The Northwest Film Center (NWFC) celebrated it’s 45th Anniversary last Thursday, November 10th at the Portland Art Museum’s Kridel Ballroom. This celebration was a three-part affair for the NWFC, starting with the Northwest Filmmakers Summit in the afternoon, a shorts program screening with a guest judge for a brief Q&A session with filmmakers thereafter, and of course, a big ‘ole party, the Watch.Learn.Make Party.
I photographed the shorts program introduction and Q&A, followed by the party, but I can’t help but show off out of order. I had never been in the Kridel Balloom before, and it looked just lovely all gussied up for the party…
In addition to your usual tables and chairs, the Watch.Learn.Make Party had two screens set up on either side of their central projection to show segments of filmmakers’ work throughout the evening.
Every table was adorned with a standing paper promo for the Give Guide. The Northwest Film Center is one of less than 150 nonprofits in the Portland area that were chosen to participate in this annual holiday giving affair, focused on generating donations of $10 and up from people aged 35 years and under. It’s an exclusive drive that is much anticipated in the Portland area.
It’s Oregon, so it wouldn’t be a night on the town with out some Pinot Noir. Elk Cove Vineyards provided 2014 Pinot Noir, which was the gold medal winner at the Cascadia Wine Competition in 2016.
I had a touch of déjà vu rounding the beer selections from Sierra Nevada, as I noticed Owl’s Brew on display. A friend and colleague gifted me one of these artisanal tea cocktail mixers over two years ago before it was “a thing.” I’m a huge tea lover, and was happy to see their brand making its way up the event ladder.

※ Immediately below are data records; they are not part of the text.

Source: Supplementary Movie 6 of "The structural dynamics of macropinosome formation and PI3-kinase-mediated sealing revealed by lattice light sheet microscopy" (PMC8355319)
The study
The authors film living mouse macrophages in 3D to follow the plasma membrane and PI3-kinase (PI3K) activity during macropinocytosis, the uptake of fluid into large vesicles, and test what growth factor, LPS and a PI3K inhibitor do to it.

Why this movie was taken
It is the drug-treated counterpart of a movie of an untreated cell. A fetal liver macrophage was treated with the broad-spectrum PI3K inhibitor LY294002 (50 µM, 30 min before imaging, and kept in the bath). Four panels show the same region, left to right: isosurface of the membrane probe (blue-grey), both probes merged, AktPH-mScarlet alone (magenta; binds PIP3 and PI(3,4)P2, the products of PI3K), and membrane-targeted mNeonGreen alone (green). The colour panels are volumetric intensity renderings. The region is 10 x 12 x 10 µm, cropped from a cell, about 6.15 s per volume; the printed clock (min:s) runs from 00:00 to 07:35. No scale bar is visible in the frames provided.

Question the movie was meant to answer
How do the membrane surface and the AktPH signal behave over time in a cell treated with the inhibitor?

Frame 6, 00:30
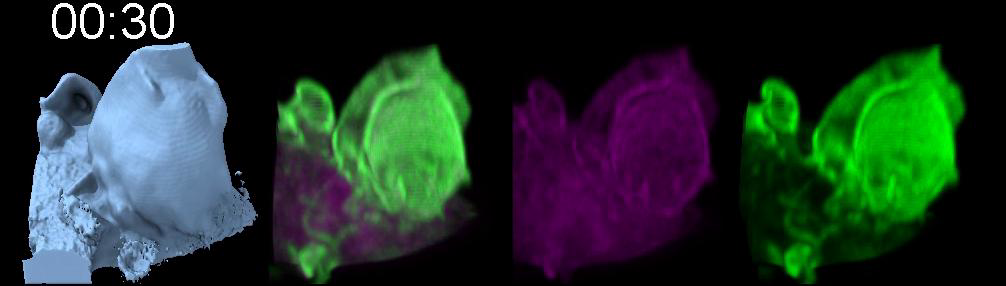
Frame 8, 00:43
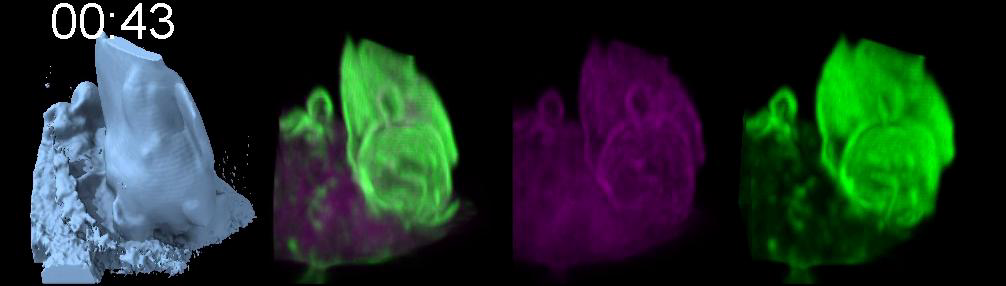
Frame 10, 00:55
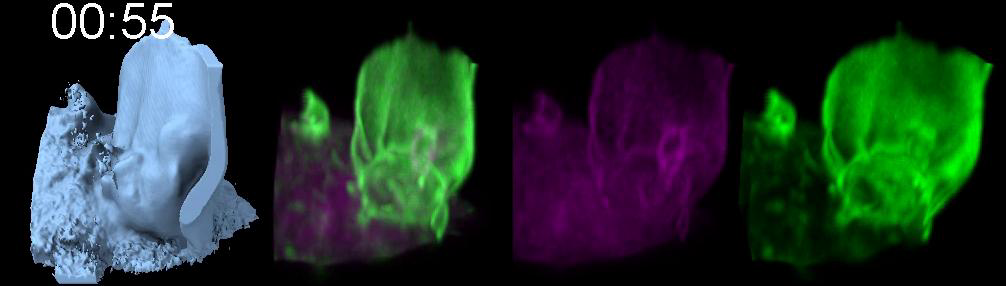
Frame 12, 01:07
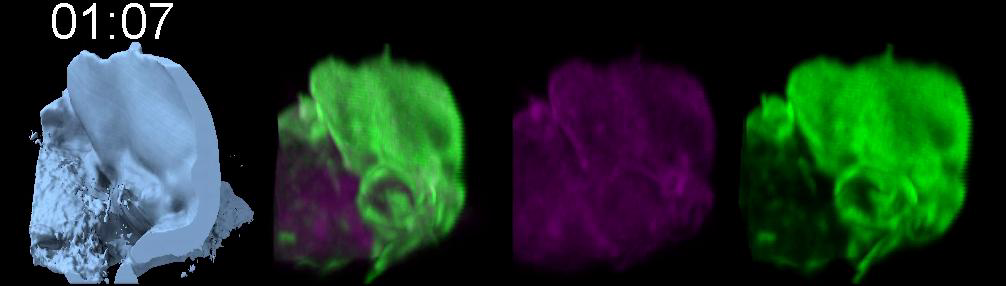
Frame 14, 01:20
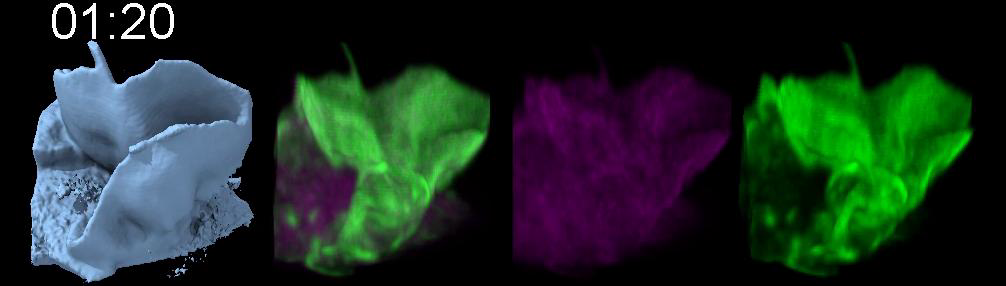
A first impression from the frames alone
A small AktPH-rich ring appears near a cup-mouth crease under the PI3K inhibitor, without matching membrane-probe enrichment. Seen: the crease at the mouth (00:30-00:36) smooths out, and a small closed ring appears near it at 00:43. The ring is clearest in AktPH at 00:49-01:01, tightens to a spot at 01:07, and is not distinct at 01:13. A dimpled bulge on the isosurface at 00:49-00:55 lies in about the same place. The membrane probe is hardly brighter there than in the surrounding sheet, so stacked membrane explains it poorly. The much larger compartment just below has only a faint AktPH outline at the same moment. Inference: a small pocket may have pinched off where rim membranes met, keeping or making PIP3/PI(3,4)P2 despite LY294002. Residual class I activity, a less sensitive PI3K, slow phosphatase turnover, or trapping in a tiny closed membrane could all do this. If real, a short local lipid pulse survives the drug at a possible closure site while large cups lack one.

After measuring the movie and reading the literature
Brief lipid-probe ring despite a PI3K-blocking drug
In one macrophage treated with a drug meant to stop PI3-kinase, a ring 1-2 micrometres wide lit up once, for about 20-30 seconds, with the probe for PI3-kinase's lipid products just under a closing slit in a membrane ruffle; whether it marks lipid on a small pocket or a thick rim of cytoplasm is not settled.

What cannot be tested here comes first: there are no optical slices, no fluid tracer and no binding-dead probe, so neither lipid nor sealing is shown. This is one event in one cell, and the only other LY294002 movie showed no clear case (0 of 1, at low sensitivity).

Macrophages treated with LY294002 still raise ruffles, but the source paper says they neither recruit AktPH to ruffles nor seal macropinosomes. This movie is its example, and for the large compartment that fits. A smaller event in the same ruffle goes unmentioned.

At 00:30-00:36 the isosurface shows a narrow slit near the top of the ruffle. It disappears, and a bulge with a small pit sits there at 00:43-00:55. At about this place an oval AktPH ring, 1-2 um across, appears, moves down with the ruffle, shrinks to a spot at 01:07 and is gone at 01:13. In a test that let every control position be searched as freely as the ring, it beat all 25 positions in each of frames 9-12, but not in frames 7, 8 or 13. The membrane probe rises too, by 29% at most, against 80% for AktPH; their ratio exceeds all 60 null placements in frames 9-11 but not in 7-8.

What it means is open. A pocket with weak residual PI3K lipid on its wall is my leading reading, at about 42%. A thick rim of cytosol is nearly as likely, about 38%. In frame 8 the AktPH-rich, membrane-poor area lies beside the ring (307 pixels against 31 on the wall), and in frame 9 it is split evenly; only by frames 10-11 does it sit mainly on the wall. The wall's mean brightness is no more than that of the brightest cell-body pixels, although its ridge exceeds them.

The same search found AktPH-bright ring-like objects in 14 of 14 sampled frames of untreated Movies 5 and 8, 2.6-7.2 times the cell median against 1.8-2.1 here. The ring is weaker than normal, which leaky inhibition would give, but by how much depends on the movie.

Fig. 3d-f uses this cell but skips from 00:24 to 01:13. Supplementary Fig. 2 shows another cell, 1 min after drug, with diffuse AktPH. A reviewer asked how complete the inhibition was. Nearest other work opened, PMC4310286, describes the normal AktPH spike and the LY294002 block of cup closure. What remains new is one such ring during drug treatment, worth checking in the raw volumes against the words 'eliminated' and 'completely'.

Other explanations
1. Thick cytosol-filled wall and neighbouring thickening around a fold or open pit, no lipid (about 38%). For: AktPH is cytosolic here; the isosurface bulges; cytosol gives a high AktPH/membrane ratio; an equally bright membrane-poor patch lies beside the ring in frames 8-9; the wall mean (84-95) is about the brightest cytosol (86-93). Against: the ridge itself (104-106) exceeds the body's 99.5th percentile (88-97), and the high ratio sharpens onto the wall by frame 11.
2. Pre-existing lipid trapped in slowly turning-over membrane (about 9%). Against: signal rises from frame 7 to 11 after at least 30 min of drug.
3. Stacked or edge-on membrane (about 8%). For: membrane probe rises 8-29% in frames 9-11. Against: AktPH rises 47-80%, and the paper describes its rendering as similar to maximum intensity.
4. Codec, bleaching or display artefact (about 3%). Against: seen in both magenta and merged panels over consecutive frames while the ruffle moves; bleaching is slow (mean 60 to 51).

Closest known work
PMC8355319 (source, opened): post-closure AktPH rings in untreated cells; same kind of signal, said to be absent under LY294002.
PMC4310286 (nearest other paper, opened by passages): AktPH spike after ruffle closure in M-CSF-stimulated macrophages; LY294002 blocks cup closure but not ruffle closure, and has other targets. No AktPH ring under the drug in the passages read.
PMC4179697 (opened by passage): review; PI3K inhibitors block macropinosome formation but not ruffling.
PMC13500832 (not opened, abstract only): some PI3K-aberrant cancer cells keep macropinocytic uptake under Pictilisib; different cells and drug.
Left as new: one AktPH-bright ring of this kind during LY294002 treatment.

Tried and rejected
A fixed panel offset failed (234 px overall, 251 px in frames 6-13) because of perspective; the merged panel with local matching was used. The first automatic ellipse fit returned nothing. Hand-set ellipses favoured the ring, so they were re-tested with a search-matched null, which kept frames 9-12 and dropped 7 and 8; the same search in frame 6 scored 22.7, above all 25 placements, before the ring is visible, probably from the large cup outline, so the score is not specific to small rings. A peak-contrast scan picked crop edges. A blob count in Movie 7 mixes ruffles, cytosol and three cells and neither supports nor refutes repetition. A small green ring in frames 12-13 could be the same pocket after AktPH loss, but identity was not established. High-ratio patches also occur elsewhere in the movie (up to 493 px, frame 26) and were not examined one by one. Six literature searches found no matching report; they cover titles and abstracts only.

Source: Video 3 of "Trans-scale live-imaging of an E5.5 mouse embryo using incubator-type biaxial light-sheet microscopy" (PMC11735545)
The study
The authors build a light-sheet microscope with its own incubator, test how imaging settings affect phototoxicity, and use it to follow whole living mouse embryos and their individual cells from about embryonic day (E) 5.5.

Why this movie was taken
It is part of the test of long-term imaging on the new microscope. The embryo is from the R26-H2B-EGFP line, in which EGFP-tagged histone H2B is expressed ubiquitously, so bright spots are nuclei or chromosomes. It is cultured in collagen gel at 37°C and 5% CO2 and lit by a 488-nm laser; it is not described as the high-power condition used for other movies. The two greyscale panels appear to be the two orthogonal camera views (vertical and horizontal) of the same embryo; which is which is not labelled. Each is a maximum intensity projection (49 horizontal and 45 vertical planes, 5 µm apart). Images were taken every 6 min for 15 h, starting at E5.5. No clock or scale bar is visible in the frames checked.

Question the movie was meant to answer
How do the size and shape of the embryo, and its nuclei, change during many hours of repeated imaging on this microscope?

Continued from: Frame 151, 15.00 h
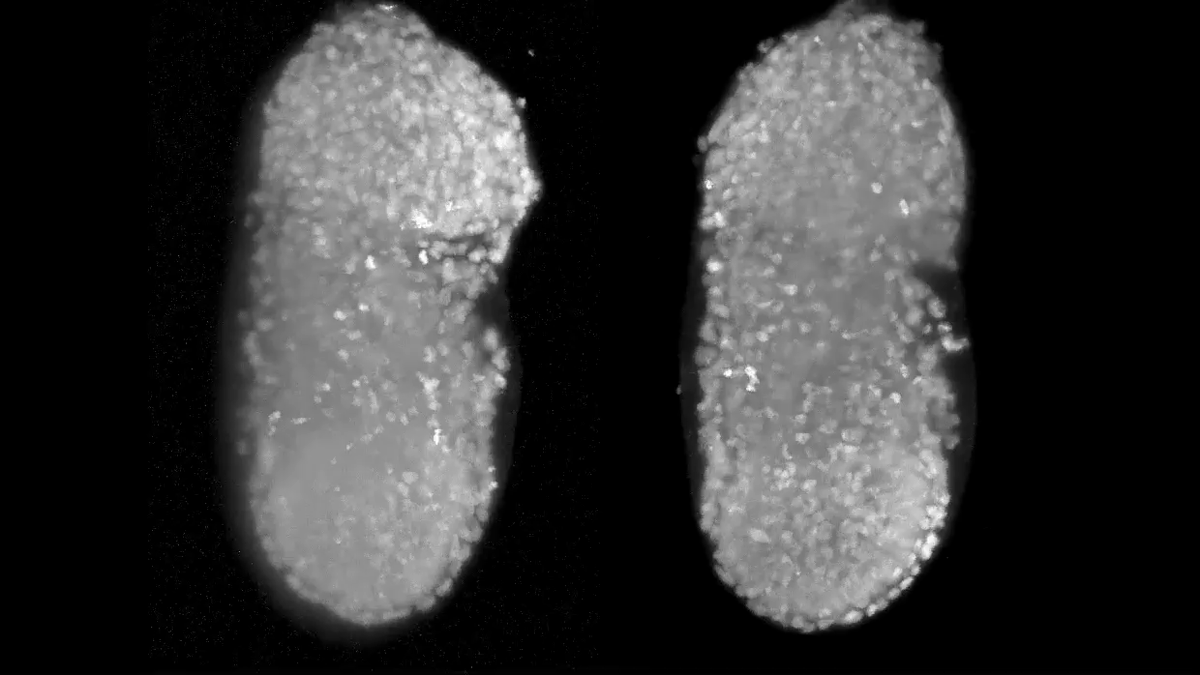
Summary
This early post-implantation egg cylinder grows by repeated cell division while keeping its basic architecture: a distal epiblast, extraembryonic ectoderm above it, a visceral endoderm wrap and a probable ectoplacental cone at the proximal end. H2B-EGFP shows chromatin condensing, separating and decondensing throughout.

In the first 3 h the thick distal endoderm leaves the tip and moves up one flank, which marks the future anterior side: the tip's rim thins, a bulge of nuclei forms over the epiblast and flattens, and the authors' cell tracks of this embryo show the same movement. Meanwhile the cone's ragged surface smooths and settles into line with the cylinder. From about 4 to 8 h, mitoses are frequent in the epiblast region and proximal endoderm. A rosette near the tip at 7.60 h becomes paired masses by 7.70 h, then dimmer nuclei by 8.40 h. Length and girth both increase by 9.50 h; later growth is mainly radial. Endoderm cells condense their chromatin in the outer, apical zone, and daughters rejoin the nuclear row within about 0.2–0.5 h of separating. New mitoses still begin at 15.00 h. Bright, irregular material stays in place at the cone's lower edge from the first hour to the last, probably localized dead cells or debris.

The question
The movie answers this partly. Embryo size and shape are clear: comparing 0.00 with 15.00 h, the cylinder's outer girth increases by roughly 55–65% in both orthogonal views and its projected area nearly doubles. Length increases by about a fifth if the loose cells on the cone are counted at the start, or a third if only solid tissue is. It becomes stouter and smoother, and its waist beneath the cone fills out except for a crease on one side. Nuclei keep cycling, with plates separating at 12.40–13.00 h, 14.00 h and 14.60–14.70 h, and no widespread fragmentation or arrest. The histone signal rises by about half and shows no net bleaching, unless display scaling changed. By contrast, in the authors' movie of an embryo damaged by high-power light, bright fragments crowd the epiblast within 3–4 h and girth gains only about 20–25% in 15 h. Changes in interphase nuclear size, nuclear number and division rate are not resolved, because projection overlaps cells and planes are 5 µm apart. Without an unilluminated control, normal growth rate and absence of subtle phototoxicity remain unproven.

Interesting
1. Axis formation proceeds under repeated imaging: distal endoderm reaches the epiblast's proximal edge by about 3 h and stays there in the tracks to 6 h, as in other embryos, where it halts at the junction (PMC4216468). I am fairly confident, because the tracks and the thinning tip agree, but cell identity rests on the authors' labels. A Cer1 or Lefty1 reporter in the same embryo would confirm it. Endoderm mitoses appear on the posterior flank at 0.60–0.90 h; whether they help, as proposed elsewhere (PMC6553843), is untested.

2. Visceral endoderm nuclei move outward before condensing and divide within the epithelial plane (1.50–2.30 h, 8.80–10.00 h, 13.40–14.40 h). Some plates seem to turn from edge-on to face-on before dividing (9.50–9.90 h, 11.30–11.60 h), probably swinging within the plane. I am confident about apical mitosis, moderately about plate turning. Membrane and spindle reporters with single-cell tracking in 3D would test both.

3. The embryo gains far more girth than length. Whether outside confinement shapes the egg cylinder is disputed: one group reported that elongation needs stiffer gels, another that embryos elongate similarly across gel stiffnesses (PMC4670986). Unconstrained culture, taller endoderm or fluid could each favour widening; the authors' optical sections of this embryo show a lumen inside the epiblast from the start. The shape change is certain, its cause speculative. Measuring tissue and lumen volumes in channels or gels of different stiffness would separate these.

That brings me to the food…
I’m a small woman, so finger foods hold a special place in my heart (and I’d wager to say, in the hearts of most artsy folks, judging by the selection I’m about to share!). This platter below boasted a beautiful display of protein skewers, ranging from chicken to shrimp to roast beef. A peanut dipping sauce anchored this wheel in the center.
For those with the good fortune of lactose tolerance, this lovely cheese wheel with onions and sun dried tomatoes sprinkled on top awaited. A wreath of crackers kept this festive appetizer company.
These fashionably sliced egg rolls were layered around another platter with dipping sauce, providing a crunchy alternative to the protein skewers mentioned earlier.
Did I mention that Masala Pop donated a variety of their delicious handmade Indian-spiced popcorn to the event?
The jar in the forefront of this image is a Chai Masala with Assam Tea flavor, but the table also sported Saffron Rose with Sea Salt and Savory Masala with Papadums.
The Shorts Q&A
As I mentioned before, part of the 45th anniversary celebration was the screening of award-winning shorts followed by a question and answer session with a guest judge. This overlapped slightly with the party, but I nipped over before and after the screening to snag a few images. Filmmaker Services Manager, Benjamin Popp, introduced the guest judge to get the evening going.
I’ve now seen Benjamin at multiple NWFC events, and I’m delighted to say that he always wears a smile on his face. Popp is every photographer’s dream!
Following the screening of the seven shorts, the guest judge invited all seven filmmakers up to answer a few of his questions, followed by some burning inquiries by audience members.
The Whitsell is always a little aesthetically challenging given its lack of upward facing stage lighting, but I made out well with some images of the filmmakers from either wing of the room.
As soon as the shorts program Q&A wrapped, folks headed back to the Kridel Ballroom for some brief words by the leadership of the NWFC and the Portland Art Museum (PAM) before digging in to the festivities.
Bill Foster, PAM Director, started out:
Bill was followed by NWFC Education Director Ellen Thomas, who made a pitch for supporting film education through the Give Guide. As I mentioned earlier, the Northwest Film Center is one of less than 150 organizations that was selected to participate in this annual holiday donation drive focused on folks ages 35 years and younger.
It’s no surprise that Thomas’s speech was particularly captivating to the rising filmmakers in the audience. Not only are they the target audience for the Give Guide campaign, but they also form a significant part of NWFC’s educational focus.
As the evening progressed, I met some lovely film supporters in attendance, like Ron Craig of the Astoria International Film Festival (AIFF). AIFF screens in the fall of each year in Astoria, Oregon, where none other than childhood favorite The Goonies (1985) was filmed.
It wouldn’t be a party without some dancing, right? These two lassies below enjoyed some pinot noir and pinot gris, courtesy of Elk Hill Vineyard, as they rocked out to the tunes of XRayFM.
One of the honored guests of the evening was Brooke Jacobson, founder of the Northwest Film Center. Brooke may have had a cane, but her legacy and determination made it seem like more of a prop than a necessity. Go Brooke!
As the evening came to a close, I snapped an image of the Northwest Film Center’s staff—the very folks who worked so hard to make this evening a reality.